View Single Post
  #8   Report Post  
Bob Marcus
 
Posts: n/a
Default Euphonic versus accurate

"Wylie Williams" wrote in message ...
John La Grou of Millennia Media, Inc. wrote
(p.s., I also found it amusing that an engineer looking for a
"natural" sound selected a "warm" micamp. Not that the end result
wasn't musically rich and beautiful, but "euphonic" and "accurate" are
usually mutually exclusive audio ideas.)

I have heard essentially that statement so many times from so many sources.
What is the conflict with euphonic (sounding good) and accurate, anyway?
What is our definition of "accurate" that makes it conflict with
"enjoyable"??

Great question. "Accurate," as it is generally used by the more
technical types here, means accurate to what's on the disk. Whether
this "sounds like live acoustic music in real space" depends on how
good a job the recording engineer did. And, as you know, that can
vary. A lot.

There's also the matter of taste, as some others have pointed out.
Anybody who thinks euphonic and accurate are mutually exclusive
probably has a preference for a certain kind of sound. Some people
think violins, reproduced accurately, are screechy. Turning down the
treble sounds more pleasant to them. Euphonic, but not accurate.

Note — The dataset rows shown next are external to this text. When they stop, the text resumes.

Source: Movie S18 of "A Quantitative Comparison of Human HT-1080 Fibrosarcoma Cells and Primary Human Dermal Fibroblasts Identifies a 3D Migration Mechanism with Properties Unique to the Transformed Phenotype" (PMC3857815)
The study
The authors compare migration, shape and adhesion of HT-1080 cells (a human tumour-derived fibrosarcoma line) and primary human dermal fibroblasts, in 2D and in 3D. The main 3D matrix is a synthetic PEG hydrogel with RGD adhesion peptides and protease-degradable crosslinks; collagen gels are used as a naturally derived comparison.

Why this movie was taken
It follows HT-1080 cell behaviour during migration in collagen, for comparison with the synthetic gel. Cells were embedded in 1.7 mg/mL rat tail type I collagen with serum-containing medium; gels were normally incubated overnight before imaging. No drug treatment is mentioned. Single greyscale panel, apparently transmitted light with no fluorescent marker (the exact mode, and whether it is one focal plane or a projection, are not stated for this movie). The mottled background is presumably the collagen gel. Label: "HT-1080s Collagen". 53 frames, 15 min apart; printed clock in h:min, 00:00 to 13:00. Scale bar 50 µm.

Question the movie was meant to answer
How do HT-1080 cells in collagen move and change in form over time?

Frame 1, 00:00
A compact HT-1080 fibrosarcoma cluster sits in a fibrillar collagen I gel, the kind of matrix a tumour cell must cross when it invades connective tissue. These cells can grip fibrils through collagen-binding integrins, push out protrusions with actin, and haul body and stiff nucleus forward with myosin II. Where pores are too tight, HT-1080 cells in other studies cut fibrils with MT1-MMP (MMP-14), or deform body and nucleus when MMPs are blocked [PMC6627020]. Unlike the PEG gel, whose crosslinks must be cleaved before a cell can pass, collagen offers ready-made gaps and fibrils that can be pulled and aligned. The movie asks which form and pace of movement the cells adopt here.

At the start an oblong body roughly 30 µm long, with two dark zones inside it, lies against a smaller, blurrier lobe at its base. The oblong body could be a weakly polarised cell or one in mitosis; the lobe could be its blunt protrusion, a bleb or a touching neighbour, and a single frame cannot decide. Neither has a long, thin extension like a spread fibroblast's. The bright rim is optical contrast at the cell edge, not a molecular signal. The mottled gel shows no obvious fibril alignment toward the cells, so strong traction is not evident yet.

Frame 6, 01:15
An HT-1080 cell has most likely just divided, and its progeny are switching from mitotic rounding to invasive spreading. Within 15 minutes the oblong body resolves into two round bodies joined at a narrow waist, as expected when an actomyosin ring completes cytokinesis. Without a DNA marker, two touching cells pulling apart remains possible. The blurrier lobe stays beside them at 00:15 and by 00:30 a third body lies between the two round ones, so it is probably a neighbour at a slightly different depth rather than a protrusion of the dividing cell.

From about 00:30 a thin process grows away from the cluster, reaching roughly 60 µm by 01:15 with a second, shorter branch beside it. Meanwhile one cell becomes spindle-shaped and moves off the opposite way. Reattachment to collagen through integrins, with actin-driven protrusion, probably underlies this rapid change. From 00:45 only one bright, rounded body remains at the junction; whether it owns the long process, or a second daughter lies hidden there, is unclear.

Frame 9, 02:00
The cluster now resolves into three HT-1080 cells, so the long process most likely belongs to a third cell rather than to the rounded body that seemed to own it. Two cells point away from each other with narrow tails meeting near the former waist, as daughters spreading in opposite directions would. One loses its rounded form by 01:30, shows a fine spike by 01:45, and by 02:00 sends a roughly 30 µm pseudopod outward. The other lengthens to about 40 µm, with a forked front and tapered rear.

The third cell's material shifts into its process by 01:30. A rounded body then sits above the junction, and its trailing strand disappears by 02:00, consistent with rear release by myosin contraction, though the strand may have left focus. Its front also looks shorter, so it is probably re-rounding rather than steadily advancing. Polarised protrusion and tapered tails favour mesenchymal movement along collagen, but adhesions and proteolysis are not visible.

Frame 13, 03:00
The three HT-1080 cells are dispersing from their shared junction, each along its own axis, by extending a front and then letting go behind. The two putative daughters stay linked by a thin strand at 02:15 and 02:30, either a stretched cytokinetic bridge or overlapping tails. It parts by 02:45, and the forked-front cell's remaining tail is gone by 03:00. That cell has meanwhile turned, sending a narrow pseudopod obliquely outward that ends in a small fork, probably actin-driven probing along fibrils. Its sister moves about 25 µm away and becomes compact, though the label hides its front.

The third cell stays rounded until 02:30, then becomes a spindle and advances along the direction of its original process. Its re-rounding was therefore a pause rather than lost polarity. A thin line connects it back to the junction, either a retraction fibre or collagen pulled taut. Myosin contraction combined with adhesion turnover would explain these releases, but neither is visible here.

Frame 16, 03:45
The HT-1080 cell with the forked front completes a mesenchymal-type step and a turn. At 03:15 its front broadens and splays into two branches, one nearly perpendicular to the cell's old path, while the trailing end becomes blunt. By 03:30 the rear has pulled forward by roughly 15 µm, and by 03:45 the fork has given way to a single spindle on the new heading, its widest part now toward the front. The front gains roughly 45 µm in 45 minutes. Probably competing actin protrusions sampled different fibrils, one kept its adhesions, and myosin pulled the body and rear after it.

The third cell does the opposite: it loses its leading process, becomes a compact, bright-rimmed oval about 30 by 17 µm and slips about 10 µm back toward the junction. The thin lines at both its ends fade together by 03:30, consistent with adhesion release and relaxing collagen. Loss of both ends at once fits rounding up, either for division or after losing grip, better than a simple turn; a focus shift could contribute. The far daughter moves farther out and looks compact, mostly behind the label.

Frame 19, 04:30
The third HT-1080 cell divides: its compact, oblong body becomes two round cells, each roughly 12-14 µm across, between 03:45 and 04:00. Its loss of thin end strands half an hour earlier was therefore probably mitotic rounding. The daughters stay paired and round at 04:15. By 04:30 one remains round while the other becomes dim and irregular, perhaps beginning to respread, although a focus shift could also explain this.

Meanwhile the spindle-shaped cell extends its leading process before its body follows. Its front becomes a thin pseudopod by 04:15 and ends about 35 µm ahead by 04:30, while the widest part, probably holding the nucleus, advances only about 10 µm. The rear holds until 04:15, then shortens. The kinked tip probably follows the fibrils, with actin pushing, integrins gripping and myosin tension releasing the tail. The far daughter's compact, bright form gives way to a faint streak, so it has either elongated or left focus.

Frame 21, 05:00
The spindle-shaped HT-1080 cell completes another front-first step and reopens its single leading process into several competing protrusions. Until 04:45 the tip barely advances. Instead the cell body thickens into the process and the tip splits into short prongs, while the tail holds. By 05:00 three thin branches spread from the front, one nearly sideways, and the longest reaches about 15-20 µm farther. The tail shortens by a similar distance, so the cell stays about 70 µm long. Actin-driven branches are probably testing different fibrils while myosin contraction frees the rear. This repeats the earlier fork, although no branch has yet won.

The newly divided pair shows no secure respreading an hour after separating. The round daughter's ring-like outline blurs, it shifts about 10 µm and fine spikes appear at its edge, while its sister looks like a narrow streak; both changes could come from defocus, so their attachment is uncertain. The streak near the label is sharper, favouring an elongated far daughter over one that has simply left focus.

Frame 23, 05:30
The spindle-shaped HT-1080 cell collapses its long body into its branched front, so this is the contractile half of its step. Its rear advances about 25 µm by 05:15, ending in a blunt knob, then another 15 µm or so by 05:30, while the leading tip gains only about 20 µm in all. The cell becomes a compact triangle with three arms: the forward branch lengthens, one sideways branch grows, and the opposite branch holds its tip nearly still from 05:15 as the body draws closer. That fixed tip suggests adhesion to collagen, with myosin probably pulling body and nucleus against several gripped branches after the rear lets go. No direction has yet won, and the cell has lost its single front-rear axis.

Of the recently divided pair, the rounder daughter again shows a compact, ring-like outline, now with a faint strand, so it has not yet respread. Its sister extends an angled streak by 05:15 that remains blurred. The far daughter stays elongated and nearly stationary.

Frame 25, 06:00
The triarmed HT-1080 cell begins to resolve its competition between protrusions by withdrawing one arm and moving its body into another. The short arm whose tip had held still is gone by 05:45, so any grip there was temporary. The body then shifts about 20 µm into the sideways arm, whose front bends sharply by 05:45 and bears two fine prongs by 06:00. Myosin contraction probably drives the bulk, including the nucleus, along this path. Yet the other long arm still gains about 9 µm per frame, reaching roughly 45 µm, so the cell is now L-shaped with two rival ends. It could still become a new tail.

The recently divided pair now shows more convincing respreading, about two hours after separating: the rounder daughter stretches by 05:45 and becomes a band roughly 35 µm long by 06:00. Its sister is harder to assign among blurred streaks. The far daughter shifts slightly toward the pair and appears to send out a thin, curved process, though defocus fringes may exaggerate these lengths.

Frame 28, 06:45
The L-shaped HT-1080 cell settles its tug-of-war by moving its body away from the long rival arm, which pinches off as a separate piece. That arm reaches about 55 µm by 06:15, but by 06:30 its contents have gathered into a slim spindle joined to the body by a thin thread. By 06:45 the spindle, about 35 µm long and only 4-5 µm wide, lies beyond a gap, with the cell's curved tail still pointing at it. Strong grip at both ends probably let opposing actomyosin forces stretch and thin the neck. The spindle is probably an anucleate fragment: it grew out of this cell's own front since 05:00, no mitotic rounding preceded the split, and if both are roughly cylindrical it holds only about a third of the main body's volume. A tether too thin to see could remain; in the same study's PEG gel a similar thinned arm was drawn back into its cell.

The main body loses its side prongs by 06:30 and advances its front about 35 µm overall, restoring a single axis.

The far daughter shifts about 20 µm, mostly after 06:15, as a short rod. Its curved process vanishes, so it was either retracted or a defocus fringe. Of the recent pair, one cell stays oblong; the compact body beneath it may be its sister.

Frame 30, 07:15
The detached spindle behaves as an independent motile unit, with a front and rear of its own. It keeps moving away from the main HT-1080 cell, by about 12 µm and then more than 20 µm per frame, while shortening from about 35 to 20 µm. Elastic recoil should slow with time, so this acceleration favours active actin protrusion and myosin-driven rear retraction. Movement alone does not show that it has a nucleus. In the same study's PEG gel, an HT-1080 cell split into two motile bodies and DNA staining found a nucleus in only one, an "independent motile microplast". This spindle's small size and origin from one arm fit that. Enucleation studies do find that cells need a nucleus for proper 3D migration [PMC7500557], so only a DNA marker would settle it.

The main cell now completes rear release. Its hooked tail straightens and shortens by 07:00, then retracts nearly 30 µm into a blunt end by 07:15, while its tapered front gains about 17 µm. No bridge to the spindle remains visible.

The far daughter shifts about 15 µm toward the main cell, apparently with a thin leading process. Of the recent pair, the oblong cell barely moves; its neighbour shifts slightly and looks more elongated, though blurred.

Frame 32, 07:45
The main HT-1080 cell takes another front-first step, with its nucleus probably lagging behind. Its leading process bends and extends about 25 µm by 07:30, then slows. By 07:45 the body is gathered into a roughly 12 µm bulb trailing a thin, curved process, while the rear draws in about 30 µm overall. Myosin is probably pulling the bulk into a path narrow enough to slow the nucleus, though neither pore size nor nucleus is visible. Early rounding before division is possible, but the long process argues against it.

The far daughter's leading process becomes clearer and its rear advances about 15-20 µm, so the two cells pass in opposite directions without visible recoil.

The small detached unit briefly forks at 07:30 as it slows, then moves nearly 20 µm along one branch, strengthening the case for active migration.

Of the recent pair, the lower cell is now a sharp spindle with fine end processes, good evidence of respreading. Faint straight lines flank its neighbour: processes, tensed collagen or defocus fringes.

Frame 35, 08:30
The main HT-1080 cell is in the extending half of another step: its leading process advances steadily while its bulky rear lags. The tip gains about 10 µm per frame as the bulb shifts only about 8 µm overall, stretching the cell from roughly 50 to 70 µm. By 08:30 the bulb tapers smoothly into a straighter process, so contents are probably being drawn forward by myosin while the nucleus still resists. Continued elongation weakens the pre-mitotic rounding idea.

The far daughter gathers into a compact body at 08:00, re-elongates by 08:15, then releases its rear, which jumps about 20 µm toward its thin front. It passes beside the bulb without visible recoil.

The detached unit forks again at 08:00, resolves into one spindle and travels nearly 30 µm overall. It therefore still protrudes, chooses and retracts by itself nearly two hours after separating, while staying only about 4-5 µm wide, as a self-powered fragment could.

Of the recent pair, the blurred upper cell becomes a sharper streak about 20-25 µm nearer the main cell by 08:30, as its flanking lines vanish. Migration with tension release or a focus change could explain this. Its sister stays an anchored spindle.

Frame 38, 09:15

From an engineering standpoint, I'd like equipment to be as accurate
as possible, so that when I get a really good recording, I can enjoy
it exactly as it was made. But occasionally I'll give the tone
controls a tweak, and others own equalizers to give them even more
control over the final sound.

So there's no inherent conflict. They're two goals, which for each
individual sometimes coincide and other times conflict.